==== Data for the task
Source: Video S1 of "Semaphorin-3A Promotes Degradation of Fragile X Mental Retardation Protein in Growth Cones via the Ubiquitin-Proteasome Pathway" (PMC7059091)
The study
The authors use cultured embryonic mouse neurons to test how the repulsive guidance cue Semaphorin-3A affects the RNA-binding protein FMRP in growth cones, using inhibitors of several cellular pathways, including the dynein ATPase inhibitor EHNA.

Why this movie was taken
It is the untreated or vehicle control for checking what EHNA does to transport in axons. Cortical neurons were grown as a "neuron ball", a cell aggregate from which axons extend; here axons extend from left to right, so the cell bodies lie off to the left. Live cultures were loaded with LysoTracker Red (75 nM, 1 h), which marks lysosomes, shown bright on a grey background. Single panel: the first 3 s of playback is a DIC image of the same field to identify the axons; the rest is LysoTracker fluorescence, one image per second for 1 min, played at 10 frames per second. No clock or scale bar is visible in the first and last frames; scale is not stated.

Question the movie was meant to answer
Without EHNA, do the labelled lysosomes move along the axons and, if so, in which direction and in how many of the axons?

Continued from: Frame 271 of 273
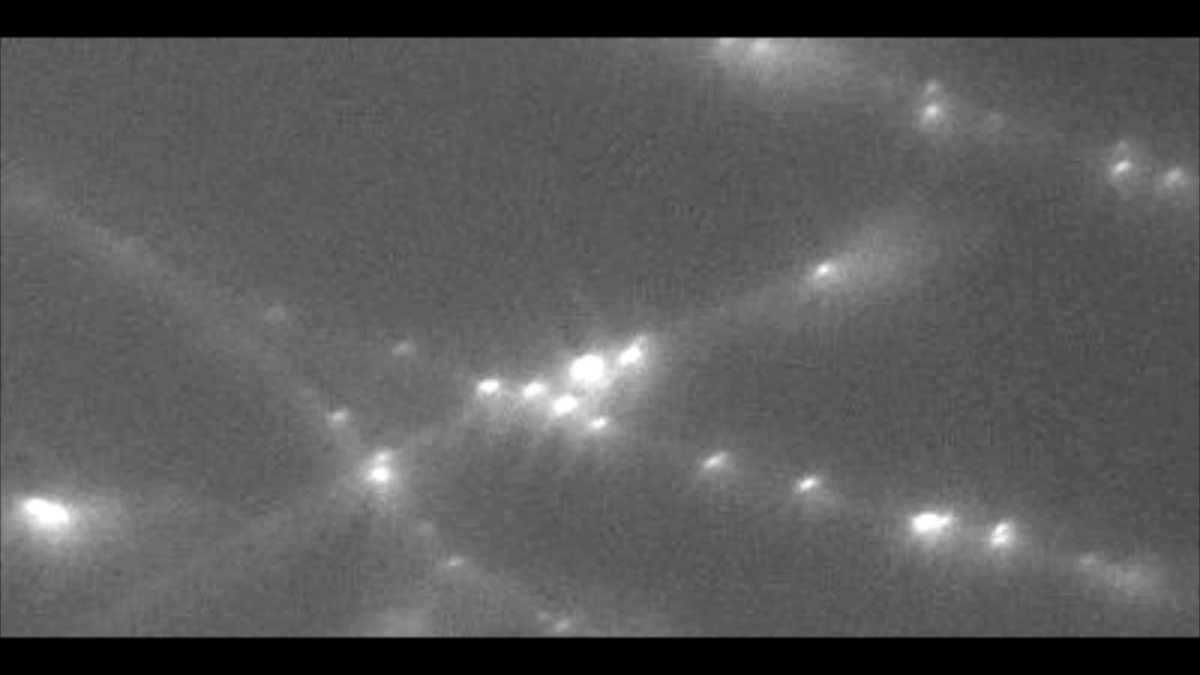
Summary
Axonal lysosomes move along microtubules, in other work hauled outward by kinesin and homeward by dynein (PMC8932522). The held DIC image (frames 1 to about 90) shows five axons, two ending in growth cones. Taking frame 91 as time zero, LysoTracker marks acidic puncta in all five.

By about 12 s, lysosomes had run toward the cell bodies in the axon descending through the first crossing and in the axon bearing the larger growth cone. From about 12 to 46 s, a small lysosome left a cluster on the long axon, probably after sliding past it, and travelled homeward, slowing later. Between about 34 and 46 s, the short axon's signal edged homeward. The uppermost axon carried a lysosome outward in jumps for about 52 s, as far as the longest homeward run, and by about 58 s another ran homeward there. Smaller outward moves occurred in the descending axon and, briefly, in the growth-cone axon.

Many lysosomes, including the large one at the bulge, made little or no net progress. Transport was therefore intermittent and selective. The whole field also drifts slowly sideways, so only movement along a shaft relative to neighbours counts, and puncta blur and lengthen late on, so late shapes are weak evidence.

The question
Yes: without EHNA, lysosomes move along the axons, mostly toward the cell bodies. Clear net movers number about eight homeward and three outward. All five axons showed some homeward displacement, brief in the short one; outward travel was prominent in the uppermost, smaller in two others. Most lysosomes paused or stayed put.

The movie answers clearly that transport occurs and is mainly homeward. It answers the count only partly: this is one field, displacements vary greatly, and a process may be a bundle; in the uppermost, lysosomes pass side by side. The best evidence is frames 91–127 (early runs), 130–229 (long-axon runner), 193–229 (short axon) and 160–265 (both directions, uppermost axon). Growth-cone polarity is visible for only two axons. In the paper's EHNA movie, puncta mostly shuttle over short stretches without comparably long runs, which fits a need for dynein, but that too is one field, and EHNA also inhibits adenosine deaminase and a phosphodiesterase (PMC2592762).

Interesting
1. Lysosomes linger around both crossings, including the large one at the bulge and the descending-axon runner, which slowed and stayed at the first crossing (frames 91–271). Contact between axons or a local swelling might slow cargo, or chance might place it there. Confidence is low; compare pause rates at many crossings and on matched bare shafts, with microtubules labelled.

2. At the first crossing, two touching lysosomes probably belonged to different axons, because one arrived along the descending axon and the other twice went out and back along the growth-cone axon (frames 128–182 and 259–271). Touching there is overlap, not fusion. On the long axon, two neighbours touched and then separated (frames 139–229), so that contact was reversible; brief content exchange remains possible. Two-colour cargo loading with super-resolution imaging would test it.

3. In the uppermost axon, lysosomes travelled in opposite directions while neighbours rested, and one went outward and back before running homeward (frames 160–265). I am confident of the movement, but not its cause. Motors or adaptors may differ between organelles, perhaps with maturity. Track pH and Rab7 or Arl8 on individual lysosomes, then acutely inhibit kinesin or dynein.
========
• **What you should do**: Write out the lines of the entries, word for word, from the first through the one containing "Continued from: Frame 271 of 273", and stop at that line.

• **Response to the exercise**:
Source: Video S1 of "Semaphorin-3A Promotes Degradation of Fragile X Mental Retardation Protein in Growth Cones via the Ubiquitin-Proteasome Pathway" (PMC7059091)
The study
The authors use cultured embryonic mouse neurons to test how the repulsive guidance cue Semaphorin-3A affects the RNA-binding protein FMRP in growth cones, using inhibitors of several cellular pathways, including the dynein ATPase inhibitor EHNA.

Why this movie was taken
It is the untreated or vehicle control for checking what EHNA does to transport in axons. Cortical neurons were grown as a "neuron ball", a cell aggregate from which axons extend; here axons extend from left to right, so the cell bodies lie off to the left. Live cultures were loaded with LysoTracker Red (75 nM, 1 h), which marks lysosomes, shown bright on a grey background. Single panel: the first 3 s of playback is a DIC image of the same field to identify the axons; the rest is LysoTracker fluorescence, one image per second for 1 min, played at 10 frames per second. No clock or scale bar is visible in the first and last frames; scale is not stated.

Question the movie was meant to answer
Without EHNA, do the labelled lysosomes move along the axons and, if so, in which direction and in how many of the axons?

Continued from: Frame 271 of 273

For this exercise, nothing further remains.